Work instruction: Please restate word for word the lines of the entries below from the one with "It is one recording" to the one with "Frame 62, 66.1 s", inclusive, and leave out every picture.

□ □ □

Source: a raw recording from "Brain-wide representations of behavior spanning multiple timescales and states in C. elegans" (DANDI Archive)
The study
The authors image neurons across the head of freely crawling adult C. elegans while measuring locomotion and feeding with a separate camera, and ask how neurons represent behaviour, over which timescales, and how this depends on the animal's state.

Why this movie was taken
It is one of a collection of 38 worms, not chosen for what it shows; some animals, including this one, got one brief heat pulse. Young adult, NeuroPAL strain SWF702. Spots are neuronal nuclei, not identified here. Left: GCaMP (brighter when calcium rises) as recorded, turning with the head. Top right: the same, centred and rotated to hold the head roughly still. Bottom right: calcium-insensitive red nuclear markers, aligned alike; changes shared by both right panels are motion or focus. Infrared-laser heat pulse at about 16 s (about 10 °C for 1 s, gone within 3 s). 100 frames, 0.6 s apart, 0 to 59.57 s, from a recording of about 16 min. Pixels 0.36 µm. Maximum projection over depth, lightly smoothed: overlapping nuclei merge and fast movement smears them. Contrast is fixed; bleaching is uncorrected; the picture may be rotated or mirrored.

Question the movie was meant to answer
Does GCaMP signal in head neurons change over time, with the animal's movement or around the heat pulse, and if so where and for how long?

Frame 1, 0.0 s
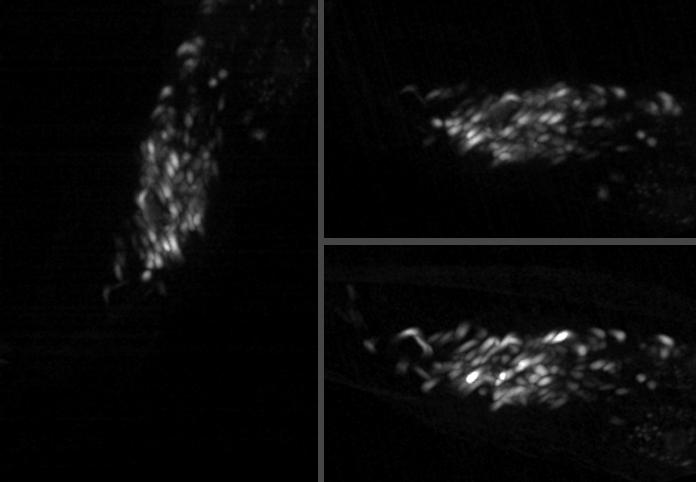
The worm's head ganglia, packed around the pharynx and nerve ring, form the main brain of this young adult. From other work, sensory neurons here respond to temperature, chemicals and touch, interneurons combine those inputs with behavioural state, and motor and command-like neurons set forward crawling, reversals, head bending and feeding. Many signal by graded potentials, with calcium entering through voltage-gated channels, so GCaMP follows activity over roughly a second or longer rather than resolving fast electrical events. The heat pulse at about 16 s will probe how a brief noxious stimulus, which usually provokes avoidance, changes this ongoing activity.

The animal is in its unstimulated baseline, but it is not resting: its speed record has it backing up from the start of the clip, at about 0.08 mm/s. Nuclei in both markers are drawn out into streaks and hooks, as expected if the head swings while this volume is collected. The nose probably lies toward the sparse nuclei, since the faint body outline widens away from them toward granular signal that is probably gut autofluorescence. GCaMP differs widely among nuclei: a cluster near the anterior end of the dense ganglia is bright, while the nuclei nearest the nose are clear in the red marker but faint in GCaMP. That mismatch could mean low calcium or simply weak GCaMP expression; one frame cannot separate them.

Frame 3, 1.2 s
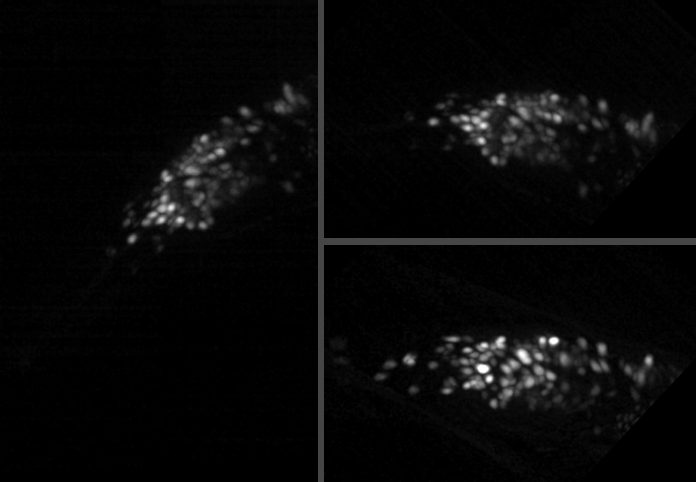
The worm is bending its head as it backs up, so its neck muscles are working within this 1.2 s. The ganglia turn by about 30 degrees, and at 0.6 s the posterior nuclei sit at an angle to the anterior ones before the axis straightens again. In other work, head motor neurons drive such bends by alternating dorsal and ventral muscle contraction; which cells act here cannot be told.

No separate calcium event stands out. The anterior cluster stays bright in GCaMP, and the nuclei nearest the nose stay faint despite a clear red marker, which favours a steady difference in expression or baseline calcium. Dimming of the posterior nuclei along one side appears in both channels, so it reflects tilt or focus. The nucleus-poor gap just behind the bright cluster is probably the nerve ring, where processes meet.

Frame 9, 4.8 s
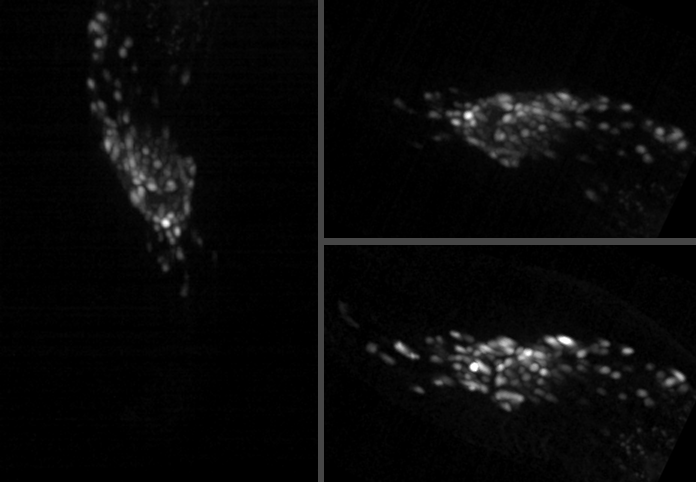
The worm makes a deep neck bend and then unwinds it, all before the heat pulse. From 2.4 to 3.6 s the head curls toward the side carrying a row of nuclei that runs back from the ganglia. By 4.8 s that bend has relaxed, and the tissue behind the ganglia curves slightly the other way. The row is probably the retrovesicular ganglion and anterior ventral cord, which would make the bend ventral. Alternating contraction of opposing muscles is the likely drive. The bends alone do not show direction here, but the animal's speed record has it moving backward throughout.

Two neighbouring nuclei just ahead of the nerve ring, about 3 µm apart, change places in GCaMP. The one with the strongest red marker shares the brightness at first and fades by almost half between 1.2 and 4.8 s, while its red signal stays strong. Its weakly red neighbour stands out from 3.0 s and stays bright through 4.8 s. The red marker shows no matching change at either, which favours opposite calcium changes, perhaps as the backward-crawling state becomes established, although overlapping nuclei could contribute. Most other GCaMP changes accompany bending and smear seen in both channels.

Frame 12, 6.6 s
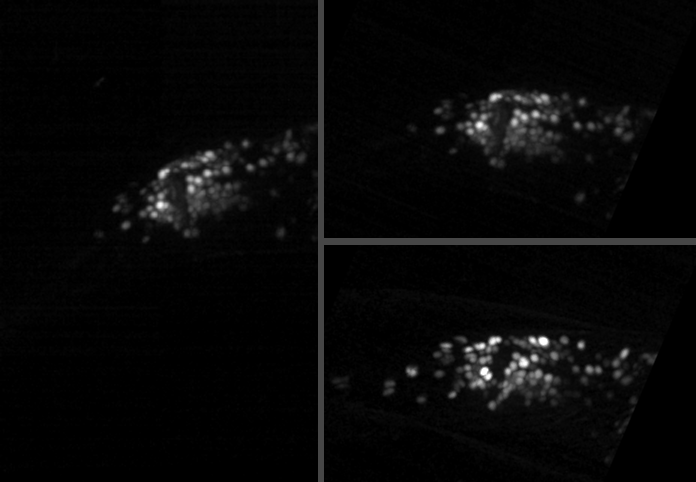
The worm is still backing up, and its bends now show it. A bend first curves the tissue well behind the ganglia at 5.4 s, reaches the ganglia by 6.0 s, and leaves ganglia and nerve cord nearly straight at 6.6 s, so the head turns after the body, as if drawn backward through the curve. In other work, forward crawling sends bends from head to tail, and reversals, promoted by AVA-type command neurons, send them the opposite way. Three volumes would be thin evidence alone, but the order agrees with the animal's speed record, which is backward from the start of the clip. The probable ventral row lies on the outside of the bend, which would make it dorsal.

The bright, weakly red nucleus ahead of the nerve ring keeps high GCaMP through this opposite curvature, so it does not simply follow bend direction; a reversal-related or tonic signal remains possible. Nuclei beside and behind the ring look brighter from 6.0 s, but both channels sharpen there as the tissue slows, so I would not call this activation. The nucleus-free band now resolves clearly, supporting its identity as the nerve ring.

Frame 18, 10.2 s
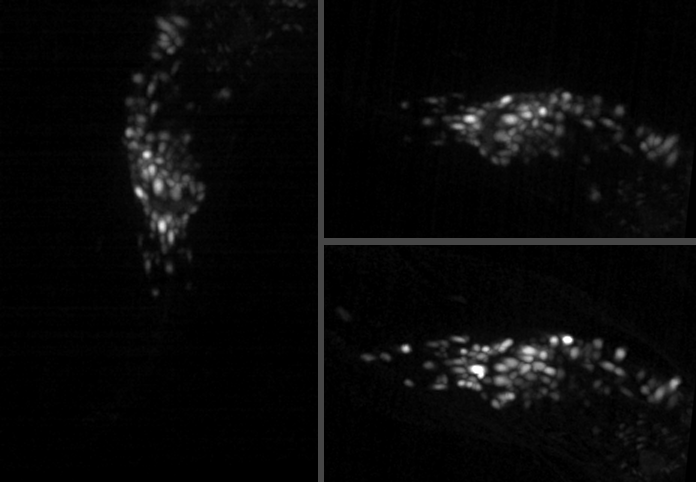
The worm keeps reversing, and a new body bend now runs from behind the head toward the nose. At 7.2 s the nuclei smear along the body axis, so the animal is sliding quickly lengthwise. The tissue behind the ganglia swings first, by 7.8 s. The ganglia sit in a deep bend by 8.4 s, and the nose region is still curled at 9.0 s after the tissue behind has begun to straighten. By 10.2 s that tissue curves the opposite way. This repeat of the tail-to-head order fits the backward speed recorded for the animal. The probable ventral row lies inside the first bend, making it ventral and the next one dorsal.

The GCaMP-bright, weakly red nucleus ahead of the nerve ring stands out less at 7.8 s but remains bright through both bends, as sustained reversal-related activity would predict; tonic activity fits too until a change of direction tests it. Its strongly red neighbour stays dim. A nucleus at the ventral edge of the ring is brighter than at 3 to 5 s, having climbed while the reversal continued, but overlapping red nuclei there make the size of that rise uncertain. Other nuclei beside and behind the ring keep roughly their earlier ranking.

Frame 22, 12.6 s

□ □ □

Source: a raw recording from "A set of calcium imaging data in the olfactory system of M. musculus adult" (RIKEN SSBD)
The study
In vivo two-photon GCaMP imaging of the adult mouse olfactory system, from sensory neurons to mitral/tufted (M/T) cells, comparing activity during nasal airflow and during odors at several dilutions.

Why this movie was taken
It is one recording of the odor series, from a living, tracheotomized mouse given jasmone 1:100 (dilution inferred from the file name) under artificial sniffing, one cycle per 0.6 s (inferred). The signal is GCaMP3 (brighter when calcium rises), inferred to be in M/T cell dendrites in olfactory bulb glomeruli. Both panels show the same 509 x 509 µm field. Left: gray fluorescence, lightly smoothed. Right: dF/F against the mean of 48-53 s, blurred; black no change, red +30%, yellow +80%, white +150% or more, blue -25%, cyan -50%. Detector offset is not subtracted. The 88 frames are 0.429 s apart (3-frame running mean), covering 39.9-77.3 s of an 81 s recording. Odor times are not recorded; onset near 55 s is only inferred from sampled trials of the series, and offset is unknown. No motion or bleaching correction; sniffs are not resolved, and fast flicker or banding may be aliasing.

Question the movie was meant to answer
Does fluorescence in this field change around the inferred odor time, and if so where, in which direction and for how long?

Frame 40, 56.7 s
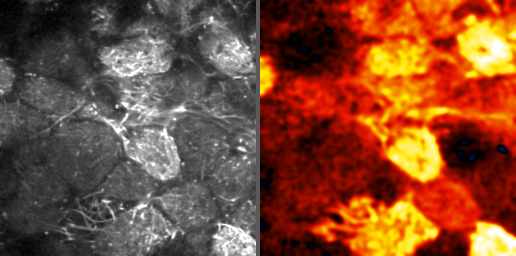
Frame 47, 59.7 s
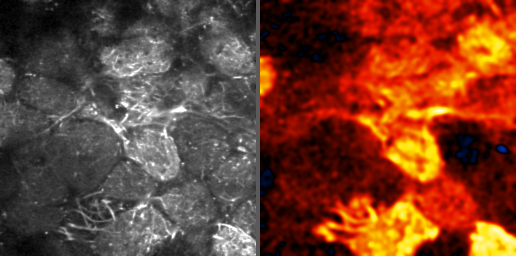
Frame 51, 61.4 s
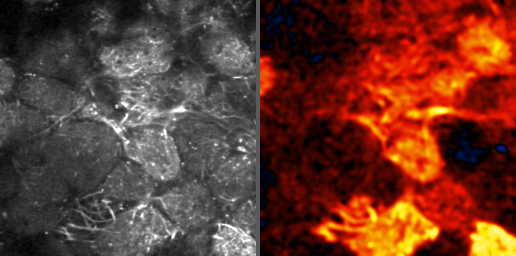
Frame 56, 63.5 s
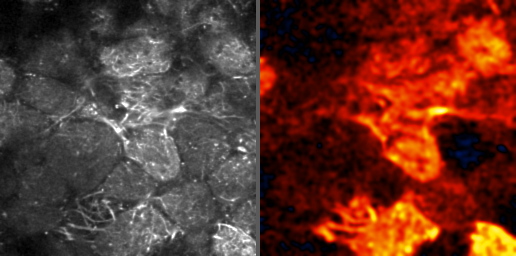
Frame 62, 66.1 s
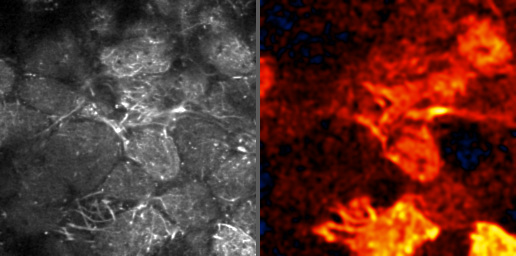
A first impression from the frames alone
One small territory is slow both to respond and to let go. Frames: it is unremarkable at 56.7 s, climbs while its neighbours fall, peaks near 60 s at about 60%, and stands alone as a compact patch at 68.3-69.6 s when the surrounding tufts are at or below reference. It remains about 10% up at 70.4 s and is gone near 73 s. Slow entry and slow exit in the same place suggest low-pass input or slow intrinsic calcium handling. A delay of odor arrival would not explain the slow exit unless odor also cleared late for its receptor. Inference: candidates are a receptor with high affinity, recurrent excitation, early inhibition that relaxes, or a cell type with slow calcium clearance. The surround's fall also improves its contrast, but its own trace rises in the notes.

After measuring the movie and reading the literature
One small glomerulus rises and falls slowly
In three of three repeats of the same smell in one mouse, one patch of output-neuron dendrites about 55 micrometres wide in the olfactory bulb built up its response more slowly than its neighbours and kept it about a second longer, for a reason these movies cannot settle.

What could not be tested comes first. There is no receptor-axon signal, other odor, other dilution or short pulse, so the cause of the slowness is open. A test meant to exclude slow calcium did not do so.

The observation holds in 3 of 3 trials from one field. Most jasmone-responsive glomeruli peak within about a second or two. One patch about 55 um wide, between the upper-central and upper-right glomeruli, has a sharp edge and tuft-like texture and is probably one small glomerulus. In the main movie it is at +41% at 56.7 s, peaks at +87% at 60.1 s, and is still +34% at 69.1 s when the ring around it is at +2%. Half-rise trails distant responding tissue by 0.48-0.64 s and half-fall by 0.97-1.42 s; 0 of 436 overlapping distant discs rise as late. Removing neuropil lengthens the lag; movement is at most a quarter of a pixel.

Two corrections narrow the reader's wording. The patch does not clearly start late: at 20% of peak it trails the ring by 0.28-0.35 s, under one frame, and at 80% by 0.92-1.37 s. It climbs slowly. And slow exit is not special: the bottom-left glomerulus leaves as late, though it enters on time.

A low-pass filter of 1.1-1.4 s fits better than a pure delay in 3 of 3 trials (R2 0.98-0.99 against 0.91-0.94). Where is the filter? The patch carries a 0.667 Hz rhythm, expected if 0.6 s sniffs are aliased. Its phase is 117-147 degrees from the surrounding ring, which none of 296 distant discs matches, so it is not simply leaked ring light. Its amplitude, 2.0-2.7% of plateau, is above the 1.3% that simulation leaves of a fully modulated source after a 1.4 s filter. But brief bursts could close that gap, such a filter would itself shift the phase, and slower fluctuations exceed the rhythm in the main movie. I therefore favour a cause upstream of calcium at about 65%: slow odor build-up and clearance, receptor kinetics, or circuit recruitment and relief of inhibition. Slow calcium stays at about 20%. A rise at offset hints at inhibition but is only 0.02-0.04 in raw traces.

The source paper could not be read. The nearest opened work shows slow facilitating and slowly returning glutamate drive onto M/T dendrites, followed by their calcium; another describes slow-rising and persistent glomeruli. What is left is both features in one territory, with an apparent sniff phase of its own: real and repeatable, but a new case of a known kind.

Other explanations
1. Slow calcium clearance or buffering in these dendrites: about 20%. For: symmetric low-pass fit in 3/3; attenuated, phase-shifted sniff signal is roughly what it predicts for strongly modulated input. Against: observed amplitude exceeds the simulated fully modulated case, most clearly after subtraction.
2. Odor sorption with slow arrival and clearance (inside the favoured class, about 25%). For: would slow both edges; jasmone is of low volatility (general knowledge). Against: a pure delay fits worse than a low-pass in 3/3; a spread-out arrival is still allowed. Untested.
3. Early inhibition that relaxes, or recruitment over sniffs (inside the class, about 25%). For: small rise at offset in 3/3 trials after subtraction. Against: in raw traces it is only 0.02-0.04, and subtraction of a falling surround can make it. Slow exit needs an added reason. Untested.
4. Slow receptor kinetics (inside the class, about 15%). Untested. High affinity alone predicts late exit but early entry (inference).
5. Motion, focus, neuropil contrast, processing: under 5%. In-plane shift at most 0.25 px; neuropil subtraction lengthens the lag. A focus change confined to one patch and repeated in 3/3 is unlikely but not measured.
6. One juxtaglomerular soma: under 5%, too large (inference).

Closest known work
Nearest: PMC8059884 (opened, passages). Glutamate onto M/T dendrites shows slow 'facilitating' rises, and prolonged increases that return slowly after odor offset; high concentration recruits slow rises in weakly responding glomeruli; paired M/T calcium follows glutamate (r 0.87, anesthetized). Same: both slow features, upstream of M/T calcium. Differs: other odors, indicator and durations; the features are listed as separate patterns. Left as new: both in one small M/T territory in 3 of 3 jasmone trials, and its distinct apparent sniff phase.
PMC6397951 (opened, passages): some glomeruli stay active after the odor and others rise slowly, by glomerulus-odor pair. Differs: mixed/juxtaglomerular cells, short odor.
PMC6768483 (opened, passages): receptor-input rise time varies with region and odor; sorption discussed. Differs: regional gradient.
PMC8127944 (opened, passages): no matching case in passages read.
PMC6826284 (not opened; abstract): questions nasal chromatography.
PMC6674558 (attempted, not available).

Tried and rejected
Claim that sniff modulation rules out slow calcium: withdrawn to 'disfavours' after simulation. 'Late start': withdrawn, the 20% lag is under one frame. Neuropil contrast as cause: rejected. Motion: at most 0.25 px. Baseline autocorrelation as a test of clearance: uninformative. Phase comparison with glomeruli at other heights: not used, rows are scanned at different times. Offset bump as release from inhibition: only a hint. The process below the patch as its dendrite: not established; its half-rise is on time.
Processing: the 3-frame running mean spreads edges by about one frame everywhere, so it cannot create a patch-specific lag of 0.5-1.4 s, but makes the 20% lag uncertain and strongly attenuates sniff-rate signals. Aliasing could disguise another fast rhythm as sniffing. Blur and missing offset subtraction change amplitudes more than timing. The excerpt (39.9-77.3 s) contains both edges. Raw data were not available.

□ □ □

Answer for the task:
It is one recording of the odor series, from a living, tracheotomized mouse given jasmone 1:100 (dilution inferred from the file name) under artificial sniffing, one cycle per 0.6 s (inferred). The signal is GCaMP3 (brighter when calcium rises), inferred to be in M/T cell dendrites in olfactory bulb glomeruli. Both panels show the same 509 x 509 µm field. Left: gray fluorescence, lightly smoothed. Right: dF/F against the mean of 48-53 s, blurred; black no change, red +30%, yellow +80%, white +150% or more, blue -25%, cyan -50%. Detector offset is not subtracted. The 88 frames are 0.429 s apart (3-frame running mean), covering 39.9-77.3 s of an 81 s recording. Odor times are not recorded; onset near 55 s is only inferred from sampled trials of the series, and offset is unknown. No motion or bleaching correction; sniffs are not resolved, and fast flicker or banding may be aliasing.

Question the movie was meant to answer
Does fluorescence in this field change around the inferred odor time, and if so where, in which direction and for how long?

Frame 40, 56.7 s
Frame 47, 59.7 s
Frame 51, 61.4 s
Frame 56, 63.5 s
Frame 62, 66.1 s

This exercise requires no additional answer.